Medtech industry giant Smith & Nephew (FTSE:SN, NYSE:SNN) may see rivals attempt to steal away its $1.7 billion deal for sports medicine company ArthroCare (NSDQ:ARTC), which has become a more attractive target since Smith & Nephew’s original offer.
ARTC shares have gained about 9% since announcing the mega-offer from Smith & Nephew, which agreed to buy ArthroCare for $48.25 per share. ARTC opened at $49.50 today, and analysts have speculated that the stock’s sudden rise may draw other offers to the table.
"There are a lot of reasons why a bigger company would want this," J.P Morgan analyst David Turkaly told Bloomberg. "Could somebody pay more than $1.7 billion for ArthroCare? I think the answer could be yes."
ARTC shares were flat in the early afternoon, opening at $49.50 and trading at $49.54 as of about 12:10 p.m. The stock has gained 23.1% since the start of the year. SNN shares were up 2.2% to $73.37 as of about 11:30 a.m., having gained 2.3% since this year.
With the new gains, ARTC shares are at a $45.70 20-day stock price average, bumping Smith & Nephew’s offer down to a premium of just 5.6%. That’s the lowest premium since the 1990s for a medtech offer greater than $500 million, Bloomberg reported.
ArthroCare has an attractive portfolio of sports medicine technologies and minimally invasive surgical systems, and the recent settlement of a Dept. of Justice fraud case prompted speculation that the company was ripe for a buyout. Industry titans such as Johnson & Johnson (NYSE:JNJ) and Stryker (NYSE:SYK) are among the most likely to get into the game and attempt to out-bid Smith & Nephew, J.P. Morgan and other analysts told Bloomberg.

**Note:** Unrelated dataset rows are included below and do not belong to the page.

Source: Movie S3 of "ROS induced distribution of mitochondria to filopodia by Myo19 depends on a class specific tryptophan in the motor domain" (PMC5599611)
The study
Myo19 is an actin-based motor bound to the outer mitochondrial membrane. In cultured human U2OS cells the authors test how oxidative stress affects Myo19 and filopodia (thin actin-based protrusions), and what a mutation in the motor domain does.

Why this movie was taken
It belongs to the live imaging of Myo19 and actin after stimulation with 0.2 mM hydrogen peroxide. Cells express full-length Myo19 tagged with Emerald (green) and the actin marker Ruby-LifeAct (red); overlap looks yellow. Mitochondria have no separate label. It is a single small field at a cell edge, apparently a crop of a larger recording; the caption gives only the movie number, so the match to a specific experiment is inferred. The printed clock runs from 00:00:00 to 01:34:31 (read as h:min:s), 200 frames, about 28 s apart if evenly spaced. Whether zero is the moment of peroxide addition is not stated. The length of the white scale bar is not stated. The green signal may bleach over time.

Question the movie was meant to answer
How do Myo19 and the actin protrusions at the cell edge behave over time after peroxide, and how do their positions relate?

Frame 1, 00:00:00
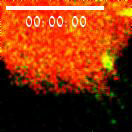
This is the margin of a U2OS cell, where a thin sheet of cytoplasm is supported by an actin network. In such margins, polymerisation at filament barbed ends pushes the membrane outward, and filopodia form where filaments are bundled in parallel with those ends toward the tip. Myo19 is anchored in the outer mitochondrial membrane and, in other work, walks toward barbed ends [PMC5599584], so it could in principle pull a mitochondrion along such a bundle. Mitochondria usually reach the periphery on microtubules, so actin-based transport would matter most at this outer rim. The experiment asks whether peroxide stress sends Myo19 into protrusions, and whether it arrives before, with or after the actin.

At clock zero the edge is a broad, blunt lobe filled with LifeAct, which thins into a ragged fringe with no distinct filopodium. Myo19 is concentrated in a compact patch close to the margin on one flank, and in another farther back on that flank, where the wider recording of this field shows a neighbouring cell touching this one. These are probably mitochondria, though nothing labels them independently. The weaker Myo19 signal through the lobe may be unbound protein or bleed-through. A few faint Myo19 specks lie beyond the edge without clear LifeAct, perhaps in processes too thin to resolve or in material left on the substrate.

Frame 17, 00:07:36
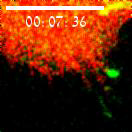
The cell margin is withdrawing while the Myo19-rich body on its flank moves outward, so the two part company. The LifeAct sheet pulls back along its front and flank, probably because contraction or rearward actin flow now exceeds polymerisation. The Myo19 body first stretches into two joined lobes, then draws together by about four to five minutes into one compact, still oval body. It ends just beyond the sheet with almost no LifeAct overlap, having moved about a sixth of the scale bar outward relative to the field. That fits a mitochondrion drawn along sparse actin by its motor, but being pulled by a tethered process is also possible.

Within the first minute faint LifeAct beads already lead from the corner toward the Myo19 specks outside, and by about three to four minutes they are distinct spikes that then change or fade. They could be new filopodia or retraction fibres left by the withdrawing edge. The specks beyond them now line up as a thin strand, so thin processes look likelier than the loose debris I allowed for earlier. Since weak actin is detected so soon, the specks cannot be said to precede it. The Myo19 patch at the contact with the neighbouring cell also extends into view.

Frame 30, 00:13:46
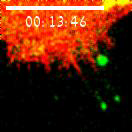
The cell margin keeps withdrawing, and Myo19 is gathering at the far ends of thin processes rooted in it. The distal specks brighten into compact dots, and by about ten minutes a faint beaded line joins one of them to a LifeAct spike. That suggests actin-based processes with Myo19 at or near their tips, as expected if the motor walks toward barbed ends, although small mitochondria or membrane caught there could look the same. One dot stays almost fixed while the edge recedes; the other holds, then slips back toward the cell after about eleven minutes, probably as its process shortens.

The spikes become a more distinct row along the front, but with the edge retreating they could be retraction fibres as well as growing filopodia.

The large Myo19 body rounds up and is carried back beside the margin, so its earlier outward shift was not sustained transport. Probably it remains tethered to the retreating cortex, or is being pulled inward.

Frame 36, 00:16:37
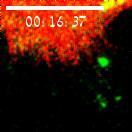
The cell margin goes on withdrawing, but the Myo19 bodies outside it stay where they are, as expected if thin processes stuck to the substrate hold them while the sheet pulls away. Around 14:15, faint LifeAct lines run from two spikes toward the two distal Myo19 dots, the best evidence so far that both sit near the ends of actin-containing processes. These links then become broken and faint. At 16:37 the spikes are blurred into a frayed front, but they were still clear half a minute earlier and the whole LifeAct signal is dimmer in this frame, so focus may explain it as well as disassembly. Static tips and a receding base favour retraction fibres over growing filopodia, at least here.

A second Myo19 spot becomes distinct just cell-ward of the farthest dot and persists. It could be Myo19 moving along the process or a small mitochondrial fragment separating; without a mitochondrial label I cannot tell.

The large Myo19 body barely moves while the sheet leaves it, which weakens my idea that the retreating cortex was pulling it along.

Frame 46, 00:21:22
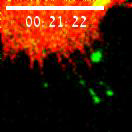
The cell front carries actin-rich spikes again, and they line up with Myo19 already waiting farther out. LifeAct resolves a row of separate spikes as early as 17:06; they come and go from frame to frame, and some later reach past the earlier front. One leads through a broken LifeAct line into a chain of Myo19 beads ending at the paired distal dots, and another points at an isolated dot that has brightened. Actin may be polymerising into existing processes, or thin bundles may simply be easier to detect in sharper frames. Because spikes return within half a minute of the blurred front, the processes had probably not broken up, and their static tips need not mean passive retraction fibres.

The large Myo19 body and distal dots keep nearly constant spacing while shifting together, and the cells across the wider field shift the same way, so this is field drift rather than motor transport. The inner dot of the pair lengthens toward its partner and a new bead appears cell-ward, consistent with Myo19 spreading along a shared process, although its direction of travel is unclear.

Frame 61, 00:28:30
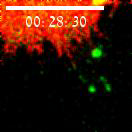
The outer process draws in quickly while the cell margin keeps rebuilding its actin spikes. By 22:48 the paired distal Myo19 dots have merged close to where the inner one sat, and the single dot then holds an almost constant distance from the large body. The outer dot has therefore gone cell-ward, the opposite of barbed-end walking, which weakens my idea that Myo19 was spreading along this process. Shortening of the process tip or rejoining of two organelle fragments is likelier. On the neighbouring process, the cell-ward bead strengthens after about 25:39 and extends toward its distal dot, so Myo19 is redistributing there too, in a direction I cannot tell.

LifeAct spikes are short by about 24–26 minutes, yet two are long at 26:36, one of them running toward the Myo19 beads that lead to the merged dot. They shorten within half a minute, and one is long again at 27:33, pointing at an isolated Myo19 dot. A minute later that spike is gone and the dot is faint and nearer the cell. Such reversals suggest dynamic actin, not purely passive retraction fibres, although changes this fast could also come from focus. The sheet behind them ends further withdrawn and notched.

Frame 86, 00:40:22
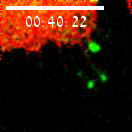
The cell front is exchanging its separate spikes for a smoother, filled-in margin, while Myo19 stays in the processes outside it. LifeAct spikes persist to about 36:34, then are mostly lost by 38:28. By 40:22 the sheet has filled its notches and lies almost against the large Myo19 body. Either the spikes withdrew or the sheet spread between them, perhaps as actin shifted from bundles to a branched network. I see no sustained retreat here, unlike the earlier phase.

Since the dots outlast the spikes, Myo19 does not need strong LifeAct spikes to remain there. The merged dot holds its spacing from the large body, but the neighbouring dot steps cell-ward between about 32 and 34 minutes and then stays, again opposite to barbed-end walking and probably reflecting process shortening. At 40:22 a fine Myo19 line runs from it toward the margin beside the large body, where weak LifeAct joins in. This supports a continuous, actin-poor process, probably one still attached to the cell.

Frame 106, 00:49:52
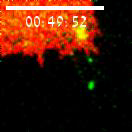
The cell is spreading again over ground it had given up, and it takes the large Myo19 body back in. LifeAct reaches the body by about 43:42. The body then elongates and, mostly after 46:33, moves inward until it lies well behind the front. The merged distal dot hardly moves, so this is real displacement, not field drift, and it shows the body was still connected to the cell. Advancing membrane alone cannot explain inward movement; rearward actin flow, contraction or microtubule transport are candidates. The strong LifeAct overlap may only mean that actin now surrounds the body.

The neighbouring Myo19 dot stretches, dims and shifts cell-ward, ending as a small dot just outside the margin. It probably follows a shortening process, again opposite to barbed-end walking. The merged dot stays put without clear LifeAct, so it may be adherent or detached.

From about 46:33 a new LifeAct spike lengthens along the front with no resolved Myo19 at its tip, so visible Myo19 accumulation does not seem necessary for a protrusion to form.

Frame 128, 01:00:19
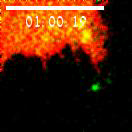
The Myo19 body that the cell took back in now comes apart into two. It is stretched at 49:52, shows two joined spots by 51:18 and has two separate ones by 52:15, which then persist. Two mitochondria that had lain together, or division of one, would both look like this. I go on calling the spot nearer the front the large body.

The margin reshapes unevenly: the flank corner spreads outward while the front beside it sinks into concave arches between persistent actin spikes. Such arches suggest contraction between anchored points, so some spikes may be retained by adhesion rather than pushed out. The spike that was growing earlier thins by 01:00:19, still without resolved Myo19 at its tip.

At the corner, the small Myo19 dot meets the margin by 51:46 and overlaps LifeAct at 53:12, then can no longer be singled out; it was probably taken back into the cell. Faint LifeAct strands reach out from this corner intermittently from about 53 minutes, before a compact dot is resolved beyond it. At 58:25 a weak new Myo19 dot appears at the end of such a strand, and around 59 minutes LifeAct runs most of the way to it. Outward delivery is possible, but I cannot trace the dot's origin. The large body and merged dot keep their spacing.

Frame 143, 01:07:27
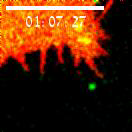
The cell has switched back to building actin spikes, now along the front and around the flank corner. At first the sheet fills part of the arch beside the corner. By 01:06:30 separate LifeAct spikes radiate from it, and by 01:07:27 they are thicker and stronger along the front. Several tips lie beyond the earlier edge, so retraction alone cannot explain them; polymerisation and bundling probably contribute. Slight withdrawal of the sheet between spikes exaggerates their length. A longer LifeAct process seen from about 01:04:36 farther up the flank is not one of this cell's spikes: the wider recording shows it rooted in the margin that joins the neighbouring cell, with its other end touching this flank.

The new spikes have no compact Myo19 dot at their tips, which again suggests that resolved Myo19 accumulation is not needed for protrusion. The corner spike reaches toward the weak distal dot, which nearly fades as it arrives; retraction, focus or bleaching could explain that. The merged dot stays outside, without clear LifeAct.

Inside the corner, the large Myo19 body shifts slightly toward the front and away from its partner spot, and ends elongated roughly along the front rather than entering a spike. Sheet flow or local reshaping is as plausible as motor transport.

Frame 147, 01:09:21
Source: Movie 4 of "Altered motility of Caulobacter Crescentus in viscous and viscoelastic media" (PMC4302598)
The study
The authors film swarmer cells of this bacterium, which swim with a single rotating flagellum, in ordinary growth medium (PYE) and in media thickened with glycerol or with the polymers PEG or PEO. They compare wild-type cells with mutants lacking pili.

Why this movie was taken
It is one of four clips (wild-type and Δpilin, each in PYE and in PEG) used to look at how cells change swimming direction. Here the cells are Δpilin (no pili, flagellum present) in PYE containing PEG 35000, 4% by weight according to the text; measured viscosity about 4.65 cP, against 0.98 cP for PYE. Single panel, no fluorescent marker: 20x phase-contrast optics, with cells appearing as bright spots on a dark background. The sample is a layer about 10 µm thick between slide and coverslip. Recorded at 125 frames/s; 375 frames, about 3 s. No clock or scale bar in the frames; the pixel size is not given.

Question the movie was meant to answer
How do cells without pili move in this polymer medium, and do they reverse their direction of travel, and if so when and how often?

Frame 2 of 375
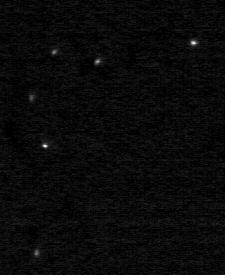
Each bright spot is a single Caulobacter swarmer cell, normally a curved rod a couple of micrometres long with one flagellum at a pole. A rotary motor in the envelope, driven by ion flow, turns a helical filament too thin to see here. From other work, clockwise rotation pushes the body forward and counter-clockwise rotation pulls it backward, so a motor switch reverses travel; when a cell returns from backward to forward swimming, the flexible hook can buckle and flick it onto a new heading. Wild-type swarmers also carry pili at the flagellated pole. These mutants lack pilin and cannot build the filaments, so any reversal here must arise without pili. PEG raises viscosity almost fivefold, so the motor works against greater drag, which should slow rotation and swimming. The test is whether reversals persist under this load, and when they occur.

Six cells are well separated, so each probably swims independently of its neighbours. Some look slightly elongated, but flagellar poles cannot be identified. Sharp and faint cells probably lie at different depths in the 10 µm layer, though body tilt could contribute. One frame cannot reveal who is swimming, in which direction, or whether any motor has switched.

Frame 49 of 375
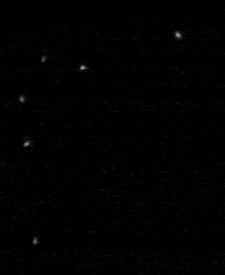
The pilus-less cells are all changing position in the PEG medium, so their motors are probably still propelling them against the added drag. Over about 0.38 s, four cells keep nearly constant headings, as expected if each motor held one rotation sense. The faint cell above the initially brightest left-hand cell behaves differently: it descends, nearly stalls at about 0.24 s, then climbs away, turning by roughly 100° without retracing its path. This is a candidate motor switch. In Caulobacter a backward-to-forward switch lets the hook buckle and turns the cell by about a right angle, whereas a forward-to-backward switch turns it by about 180° (PMC7568532), so the angle here fits a flick better than a plain reversal. The cell below it bends more gently, by about 50°, without an obvious stop, which could be a flick, rotational diffusion or curved swimming near the glass.

Five cells share a clear leftward component, so slow fluid drift may add to their swimming. Drift could open a true back-and-forth reversal into the bent path seen here. The differing headings and the turn argue against drift alone, but the flagellar pole is unresolved, so the rotation sense remains unknown.

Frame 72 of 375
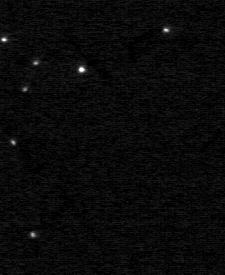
The clearest candidate for a motor switch is now the cell nearest the middle of the upper group. It creeps leftward for about 0.12 s, nearly stops at about 0.52 s, then sets off right and slightly down, turning by roughly 135°. It leaves its incoming path within about half a body width, so this is a sharp turn and not a clean retrace; a switch with a flick would fit. The body also brightens and rounds up within a few frames, so it probably tips out of the focal plane. With only about 0.06 s of travel so far, that tilt alone could explain part of the displacement.

The faint cell that turned earlier keeps climbing but veers from up-left to up-right, and the cell below it turns from left toward up-left. Neither stops or doubles back, so these are probably curved swimming near the glass or rotational diffusion. The remaining original cells progress without backtracking.

A seventh cell enters at the left edge heading right. With three cells now moving right, the earlier suggestion of shared leftward drift weakens: any drift is too slow to set these paths.

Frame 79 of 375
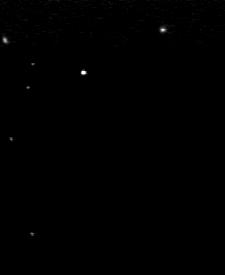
The bright cell nearest the middle of the upper group keeps moving right and increasingly downward for another 0.06 s, roughly doubling its travel since the turn and carrying it farther from its incoming path. The sustained displacement favours a motor switch over a single wobble, but the body stays bright and round, as if standing partly on end, so a tilted or steeply swimming cell remains possible. If the motor did switch, it can do so without pili under this added drag, though the unseen pole leaves the rotation sense unknown.

The other cells do not double back. The faint cell still climbs to the upper right, while its neighbours above and below travel left and up-left respectively. The lower of these swings its long axis toward vertical, as a gradually turning swimmer would. The left-edge cell barely advances as its axis tilts, so body wobble or rotational diffusion is as likely as a flick. The faint cells' abrupt dimming is probably a recording effect, since the background darkens too, and not evidence of diving.

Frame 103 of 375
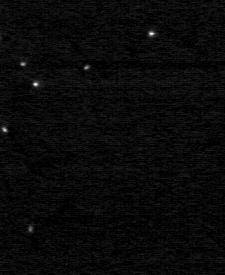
Two pilus-less cells probably switch their motors here, almost together at about 0.67 s, so direction changes appear to persist under PEG load. The left-edge cell, which had entered heading right, stalls, then travels left along its own incoming path and almost leaves the field. Its barely advancing, tilting phase, read earlier as wobble or rotational diffusion, now looks more like the pause around a reversal, because the departure is directed and retraces the entry. Part of it is cut off by the field edge, so the case is good but short.

The bright middle cell also ends its rightward-downward travel: it stalls, then moves up and gradually right, for a net turn of roughly 120–140° about 0.15 s after its first sharp turn. This could be a second switch. The body loses its rounded, bright look as it leaves, so a tilted cell settling back into the focal plane could also contribute, and the unseen pole keeps the order of rotation senses a guess.

The other cells do not double back, but three of them slow. The lowest cell stops climbing and holds nearly still at the end of the interval. The lower faint cell, now bright, bends smoothly from up-right toward right and loses speed, and so does the cell below it as it nears the left margin.

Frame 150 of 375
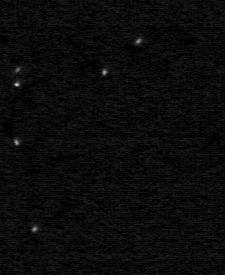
At least four pilus-less cells probably switch their motors in this interval. Two reverse near its start, 0.02 s apart. The formerly faint cell, now the bright one below the upper-left cell, stops its rightward swim and goes back left along its own track, a run it keeps for over 0.35 s. The cell at the left margin stops climbing and backs down and to the right along its incoming path for a similar time, with its long axis still on that line, as expected if the flagellum changes rotation sense without the body turning around.

The lowest, isolated cell changes direction twice in about 0.2 s: after its halt it turns off down and left, by roughly 110–125°, then at about 1.0 s reverses along that short leg and continues right and slightly up. The first turn would suit a hook-buckling flick and the second a plain reversal. The upper-left cell stalls at about 1.0 s, first backs down and right close to its incoming path, then bends to swim straight down as its body swings toward vertical.

A fluid pulse is unlikely, since these cells reverse toward different directions while the others keep swimming. The middle cell arcs from up-right through right to downward without stopping, as a cell circling near the glass might, and the uppermost bends gradually from left toward down-left.

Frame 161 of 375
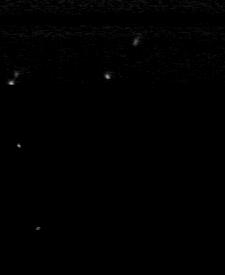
No pilus-less cell makes a new reversal in this 0.09 s, so each motor probably holds its rotation sense. The lowest, isolated cell keeps going right and slightly up, extending its return to about 0.3 s and making a brief wobble a weaker explanation than a motor switch. The upper-left cell likewise continues downward after its sharp turn. It nears the bright cell below, which still travels left without deflection, so neither visibly redirects the other.

The cell at the left margin is the long-resident one that backed away from the edge, and it keeps heading right and down, lengthening that run to over 0.4 s. Its apparent long axis, like the middle cell's, changes tilt within a few frames while it keeps advancing, probably because the curved body counter-rotates and wobbles against flagellar torque. The middle cell bends from downward to down-right, opposite to its earlier arc, so steady circling near the glass fits less well. The lower field's abrupt darkening is a recording effect, not cells diving.

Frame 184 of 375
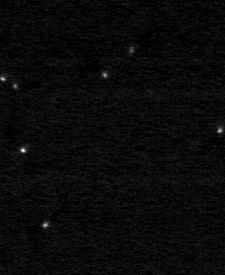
The middle cell probably switches its motor again, about 0.05 s into this interval: it finishes its run down and right, pauses only briefly, then backs up and left along its incoming path for about 0.13 s. The heading changes by nearly 180° and the two paths overlap within a fraction of the cell's width, so a reversed flagellum explains this better than a curved path; the body looks too round here to show its own orientation. This comes about 0.8 s after the same cell's first sharp turn, suggesting that one pilus-less motor can switch repeatedly under PEG load. The flagellar pole, and so the rotation sense, remains unknown.

The lowest cell extends its return to over 0.4 s, a sustained run that makes wobble an unlikely explanation. The upper-left cell passes just beside the bright cell, keeps descending and slows, while the bright one continues left and slightly up; again neither visibly deflects the other. The left-margin cell continues right and down. The uppermost cell bends from down-left to nearly straight down without stopping, so gradual reorientation is likelier than a flick. A new swimmer enters at the right edge heading left and down, so opposing headings persist, arguing against shared drift.

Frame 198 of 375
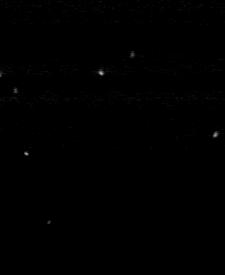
No pilus-less cell makes a new reversal in this 0.11 s, so each motor probably keeps its rotation sense. The middle cell keeps backing up and left, roughly doubling its return to about 0.25 s, which strengthens the case for another motor switch over a brief wobble. The lowest cell's return now exceeds half a second; its sudden dimming comes with a darker background and is probably a recording effect.

Both cells cover about as much ground as most neighbours that have not just reversed, so the flagellum probably propels them about equally well after a switch, even against PEG drag. The long axes of the lowest and right-hand cells lie close to their different headings, as expected of active swimmers.

The uppermost cell holds its nearly straight downward course. The upper-left cell descends at about the same pace as the others, slower than before it passed the bright cell, and the bright cell begins to leave the field.

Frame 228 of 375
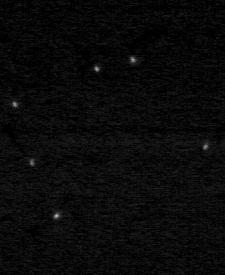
No pilus-less cell has yet backed up by a visible distance in this 0.24 s, but the uppermost is probably at a motor switch: it swims downward for about 0.14 s, then holds nearly still for the last 0.1 s. Stalls accompanied earlier reversals, though swimming steeply through the layer would also hide its motion.

The lowest cell continues up and right, so its return now lasts over 0.8 s. Runs after a switch can evidently be long, without regular back-and-forth. The middle cell also keeps backing up and left, but now at roughly half its neighbours' pace; since the lowest cell loses no speed in its own return, the slowing is more likely tilt or drag near the glass than weaker thrust after a switch.

The upper-left cell roughly doubles its downward speed midway without changing course, more like varying thrust, drag or tilt than a reversal. The left-margin and right-hand cells progress steadily, while the bright cell has left the field.

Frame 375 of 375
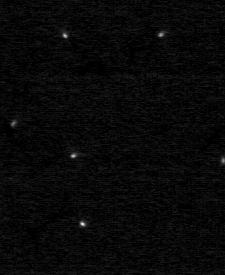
The pilus-less cells go on swimming and switching under PEG load to the end of the clip, and the same six stay in view throughout. Five of the six change direction; only the middle cell keeps its motor in one sense, swimming up and left in an unbroken run that now exceeds 1.6 s.

Three cells retrace their paths closely, as a motor reversal predicts. The uppermost comes out of its stall straight back up its incoming path. The right-hand cell stops at about 1.97 s and returns up and right along its track. The upper-left cell, near the left edge, reverses at 2.5 s and climbs back. The lowest cell reverses at about 2.36 s, closely at first, then veers away down and right.

Other turns leave the old path. The right-hand cell, after about 0.55 s of backing, swings by roughly 90–110° and swims down the right edge. The left-margin cell turns at about 2.1 s from downward to up-right, settling near 130°. The uppermost turns again at about 2.2 s, by roughly 160°, and the upper-left cell changes course twice more between 2.7 and 2.85 s. A retrace followed by an oblique turn is what a plain reversal and then a hook-buckling flick would give, as reported for Caulobacter swarmers (PMC7568532), but the flagellar pole is unseen, so the order of rotation senses stays a guess. Intervals between turns range from about 0.1 s to over 1.3 s.

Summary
Each Δpilin swarmer swims with one polar flagellum, so a motor switch should make it back up without turning its body. Cells crossed the PEG medium on differing headings throughout, with no shared motion, which fits active swimming and not drift. A faint left-hand cell stalled and turned by about 100° near 0.24 s. The middle cell turned sharply at about 0.5 and 0.67 s, while tipping out of focus, then cleanly reversed at 1.34 s and kept that run to the end. The left-edge visitor left the way it came from 0.67 s. At about 0.84 s the formerly faint cell and the left-margin cell each reversed along their own paths. The lowest cell turned at 0.8 s, reversed at 1.0 s, held that run for about 1.4 s and reversed again at 2.36 s. The upper-left cell doubled back and curled downward at 1.0 s, then reversed at 2.5 s. The uppermost reversed at 1.79 s and the right-hand cell at 1.97 s; both later turned more obliquely, as did the left-margin cell. Other bends were gradual, probably rotational diffusion or swimming near the glass.

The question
Answered for this clip: cells without pili swim in PEG and very probably reverse, so pili are not required. The best cases closely retrace their paths: the formerly faint cell (frame 104), the left-margin cell (106), and the middle (167), uppermost (224), right-hand (246) and upper-left (313) cells. The lowest cell (124 and 295) and the left-edge visitor (84) are good support. About ten further turns leave the old path and are weaker candidates. Together that is nine near-retraces and about ten other abrupt turns in roughly 19 cell-seconds, or about 0.5 to 1 per cell per second, a very rough figure. Times were irregular, with intervals from about 0.1 s to over 1.3 s. The clip cannot show rotation sense or absolute speed. In the companion PYE clip, the single Δpilin swimmer followed from start to end crossed the field about three times faster, if magnification is the same, with one near-retrace and one turn of about 100°. In the wild-type PEG clip only one cell clearly swam, and it also reversed, so no difference from wild type can be judged.

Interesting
First, most cells slowed to near standstill for only a few hundredths of a second around a reversal, up to about 0.1 s in the uppermost cell. The motor may slow before switching, or the filament may need time to rebuild thrust; swimming steeply through the layer could look the same. Confidence is moderate to low. Three-dimensional tracking with a labelled filament, or a bead on the motor, would test it.

Second, some direction changes retrace the path while others turn by roughly 90–160°, and in several cells an oblique turn comes next to a retrace in the sequence. In Caulobacter, forward-to-backward switches reverse the path and backward-to-forward switches flick the cell by about a right angle (PMC7568532). The pattern here fits that loosely: the lowest cell made two near-retraces in a row. Confidence is moderate to low, because the flagellar pole is unseen. Labelled flagella and hook-stiffness mutants would test it.

Third, pace varied within runs: the middle cell slowed to about half its neighbours' pace partway through its return, and the upper-left cell doubled its speed without changing course. Thrust may vary, or drag near the glass or tilt may change. I am fairly sure of the pace changes but not their cause. Tracking depth and speed together in thicker chambers would separate these.

Smith & Nephew early this month announced that had made a $1.7 billion offer for ArthroCare, a price-tag that, at the time, represented a premium of about 6.3% on ARTC shares. With the recent surge in ARTC value, Smith & Nephew’s offer represents an ever-smaller premium over the company’s value.
An acquisition became more feasible for ArthroCare early this year, when it agreed to pay $30 million to settle a $400 million fraud case with the U.S. Justice Dept. The Jan. 7 deal put to rest a years-long probe into an alleged scheme designed to generate false revenue numbers to meet internal and external forecasts by dumping inventory, first with a distributor called DiscoCare and eventually via free shipments to end-users.
Smith & Nephew said it expects the ArthroCare buyout to add roughly $85 million to its annual trading profit after integration, slated to be complete in about 3 years. The merger is projected to cost about $100 million over 3 years, according to a press release. The British healthcare conglomerate said it plans to finance the deal by tapping a $1 billion credit revolver and a new, $1.4 billion term loan. Smith & Nephew said it’s halting its $300 million share buyback program after repurchasing some $226 million worth of its own stock.